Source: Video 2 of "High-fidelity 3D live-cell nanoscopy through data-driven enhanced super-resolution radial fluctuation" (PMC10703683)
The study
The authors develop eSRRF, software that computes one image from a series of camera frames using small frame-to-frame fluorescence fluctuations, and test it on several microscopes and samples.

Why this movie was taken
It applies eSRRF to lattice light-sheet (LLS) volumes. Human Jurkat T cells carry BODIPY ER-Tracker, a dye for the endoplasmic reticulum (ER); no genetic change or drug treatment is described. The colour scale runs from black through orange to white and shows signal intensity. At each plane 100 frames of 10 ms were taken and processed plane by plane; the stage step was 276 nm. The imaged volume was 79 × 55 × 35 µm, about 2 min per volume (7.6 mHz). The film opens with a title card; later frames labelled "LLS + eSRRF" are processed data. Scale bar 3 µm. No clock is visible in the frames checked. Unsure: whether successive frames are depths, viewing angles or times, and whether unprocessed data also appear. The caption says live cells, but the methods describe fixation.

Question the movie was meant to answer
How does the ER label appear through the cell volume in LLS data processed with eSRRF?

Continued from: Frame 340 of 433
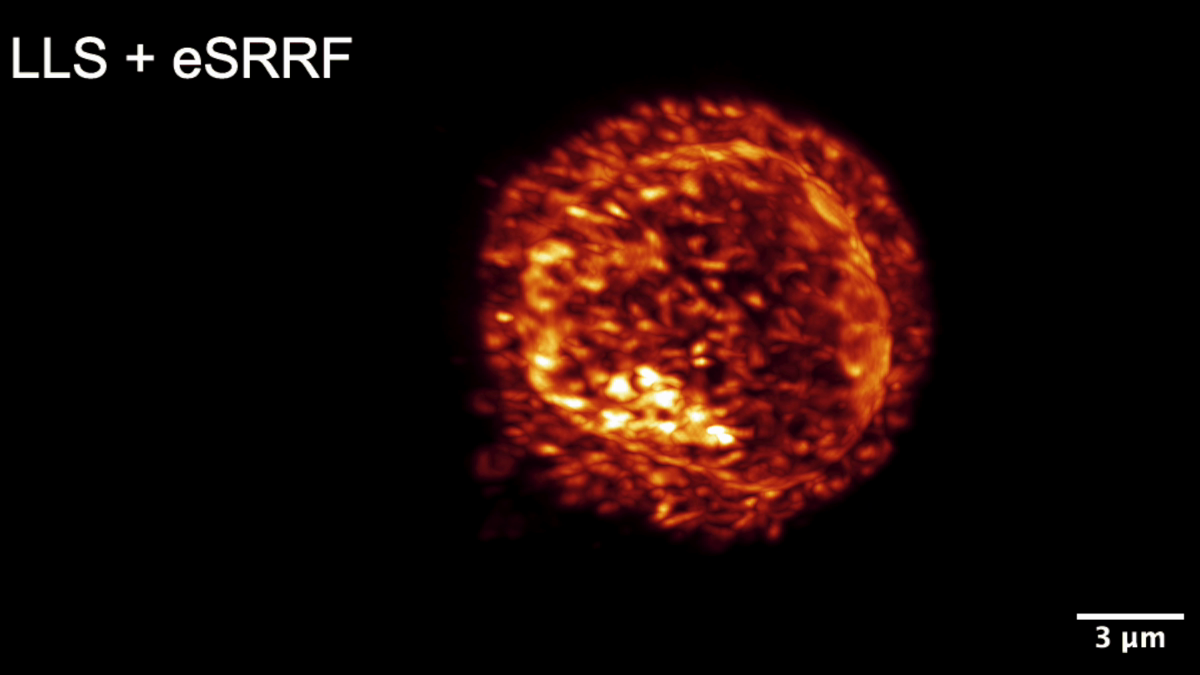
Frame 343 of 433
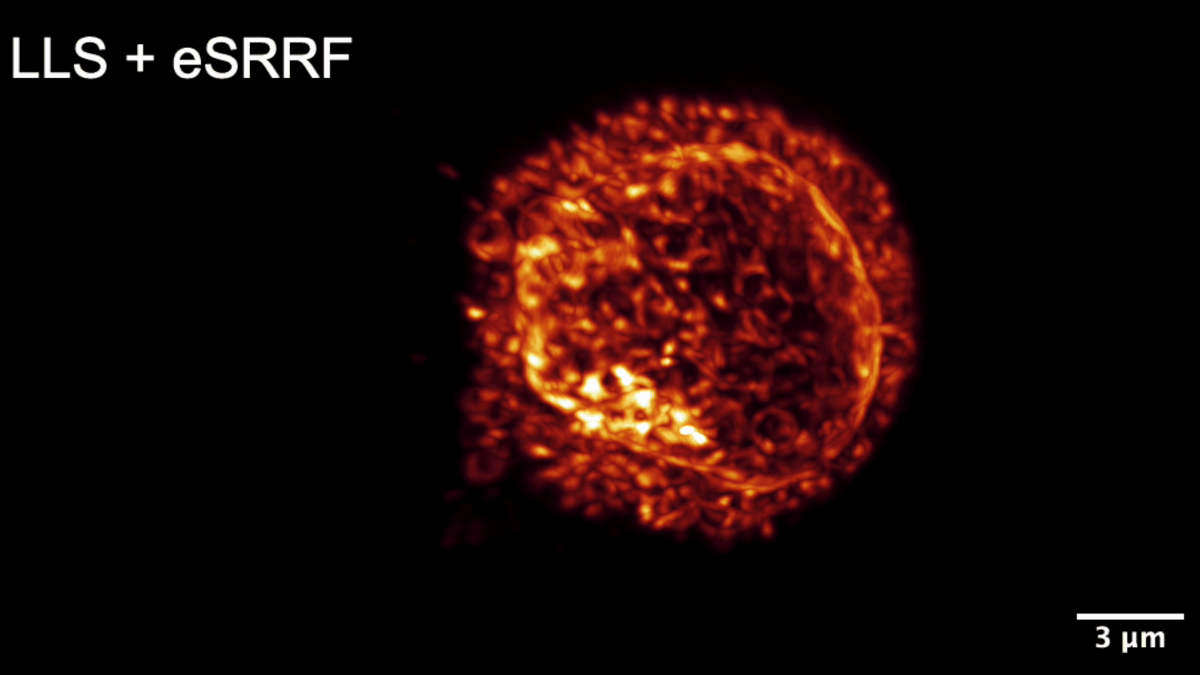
The ER and nuclear envelope have now been carried almost once around: the view comes to within a few degrees of the one from which this turn began, and the same parts return to nearly the same places. The bright cluster, the small doublet over the nucleus, the outlying punctum among the lobes and the hollow rings are all recognisable, so nothing was visibly rearranged on the way. The far envelope sharpens into a thin, nearly unbroken curve while shifting only about 0.2 µm, as expected near profile, and its hazy inner patches shrink. The nucleus remains about 10 µm across, with about 1 µm of cytoplasm beyond that wall.

A strand nearly 1 µm long again stands out from the far envelope across this rim, at the same level as the strand seen before the turn. It is probably the same structure, which favours a real ER tubule or edge-on sheet over chance overlap, although its join to the outer nuclear membrane is still unresolved.

The bright puncta move together by about 0.7 µm and the doublet by about 0.9 µm, against 0.3 µm for the lobe-side envelope, so both probably lie at another depth. A ring about 1.2 µm across sharpens over the lower nucleus, and another emerges by the lobes. They are probably dye-bearing membrane around mitochondria or vesicles, resolved by the angle rather than newly formed.

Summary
This Jurkat cell's ER forms a thin shell around a large nucleus. The ER is continuous with the nuclear envelope and, in cells generally, makes proteins and lipids and stores calcium. ER-Tracker reports dye-bearing membrane here, not ER activity. After the title card, the cell appears in LLS and makes one full turn (frames 106-198), returning to a nearly identical image. Held views then alternate between LLS and eSRRF (about 198-254). The eSRRF cell rocks slightly, then makes almost one full turn the same way round as the first (to 343), and the last view stays still to the end (433). The nucleus, about 9.5-10 µm across and nearly central in a cell body about 12.5 µm wide, seems to close at frames 284 and 321 and reopen at 310 and 343, as opposite walls of a rigid shell cross in projection. Bright bodies beside it, rings about 1 µm across, a short strand on the envelope and surface lobes all return with the view. I saw no convincing ER remodelling, envelope breakdown or organelle transport. That does not show the ER was static: the exact return of the LLS view indicates viewing angles on one volume, with no real time course, whether the cell was live or fixed.

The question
The movie answers this partly. In open views (frames 217, 310, 343), eSRRF shows the ER label as a thin, nearly closed nuclear envelope inside a rim mostly 1-2 µm thick, wider where lobes project, made of spots, short strands and rings; the saturated LLS mass (198) resolves into puncta. Structures present in both versions, such as the gap in the mass, the strand and some rings, support real detail, although both versions probably come from the same recording and so are not independent tests. Side views (284, 321) show the label on all sides of the nucleus but as streaks, probably from poorer axial resolution. Still missing are individual planes, certainty that spots are not fragmented continuous ER, and proof that all the dye marks ER. In another movie of this study, eSRRF shows a lumenal ER marker in COS-7 cells as a continuous network, so processing alone need not break ER into spots, but that is a flatter cell, another label and another microscope.

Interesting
1. The bright puncta cluster beside the nucleus, near the lobed side. They could be lysosomes, vesicles or lipid droplets collecting dye near the centrosome, which resting lymphocytes tether to the nucleus (PMC4802043), or dense ER. I am fairly sure there are several bodies, because they shift at different rates, but unsure of identity. Co-label LAMP1, a lipid-droplet dye, pericentrin and a genetically encoded ER marker.

2. Dye-bearing rings about 1 µm across surround dim contents. They may be ER wrapped around mitochondria, which could support calcium or lipid exchange, vesicle membranes, or open meshes of the ER network, which are of similar width in the COS-7 movie. I am moderately sure the larger rings are real, since some appear in LLS. Add a mitochondrial dye and an ER marker, then check by correlative electron microscopy.

3. Hollow lobes lie along one side of the cell. They could be blebs, attached vesicles or a fixation effect. Confidence is low, because no growth or retraction is visible. Label plasma membrane and actin, and follow living cells before and after fixation, with a blebbistatin control.

----------

● **WORK ORDER**: Exactly as they appear, copy the lines of the listing above from the first through the one that contains "Continued from: Frame 340 of 433", and nothing more.

● **TASK RESPONSE**:
Source: Video 2 of "High-fidelity 3D live-cell nanoscopy through data-driven enhanced super-resolution radial fluctuation" (PMC10703683)
The study
The authors develop eSRRF, software that computes one image from a series of camera frames using small frame-to-frame fluorescence fluctuations, and test it on several microscopes and samples.

Why this movie was taken
It applies eSRRF to lattice light-sheet (LLS) volumes. Human Jurkat T cells carry BODIPY ER-Tracker, a dye for the endoplasmic reticulum (ER); no genetic change or drug treatment is described. The colour scale runs from black through orange to white and shows signal intensity. At each plane 100 frames of 10 ms were taken and processed plane by plane; the stage step was 276 nm. The imaged volume was 79 × 55 × 35 µm, about 2 min per volume (7.6 mHz). The film opens with a title card; later frames labelled "LLS + eSRRF" are processed data. Scale bar 3 µm. No clock is visible in the frames checked. Unsure: whether successive frames are depths, viewing angles or times, and whether unprocessed data also appear. The caption says live cells, but the methods describe fixation.

Question the movie was meant to answer
How does the ER label appear through the cell volume in LLS data processed with eSRRF?

Continued from: Frame 340 of 433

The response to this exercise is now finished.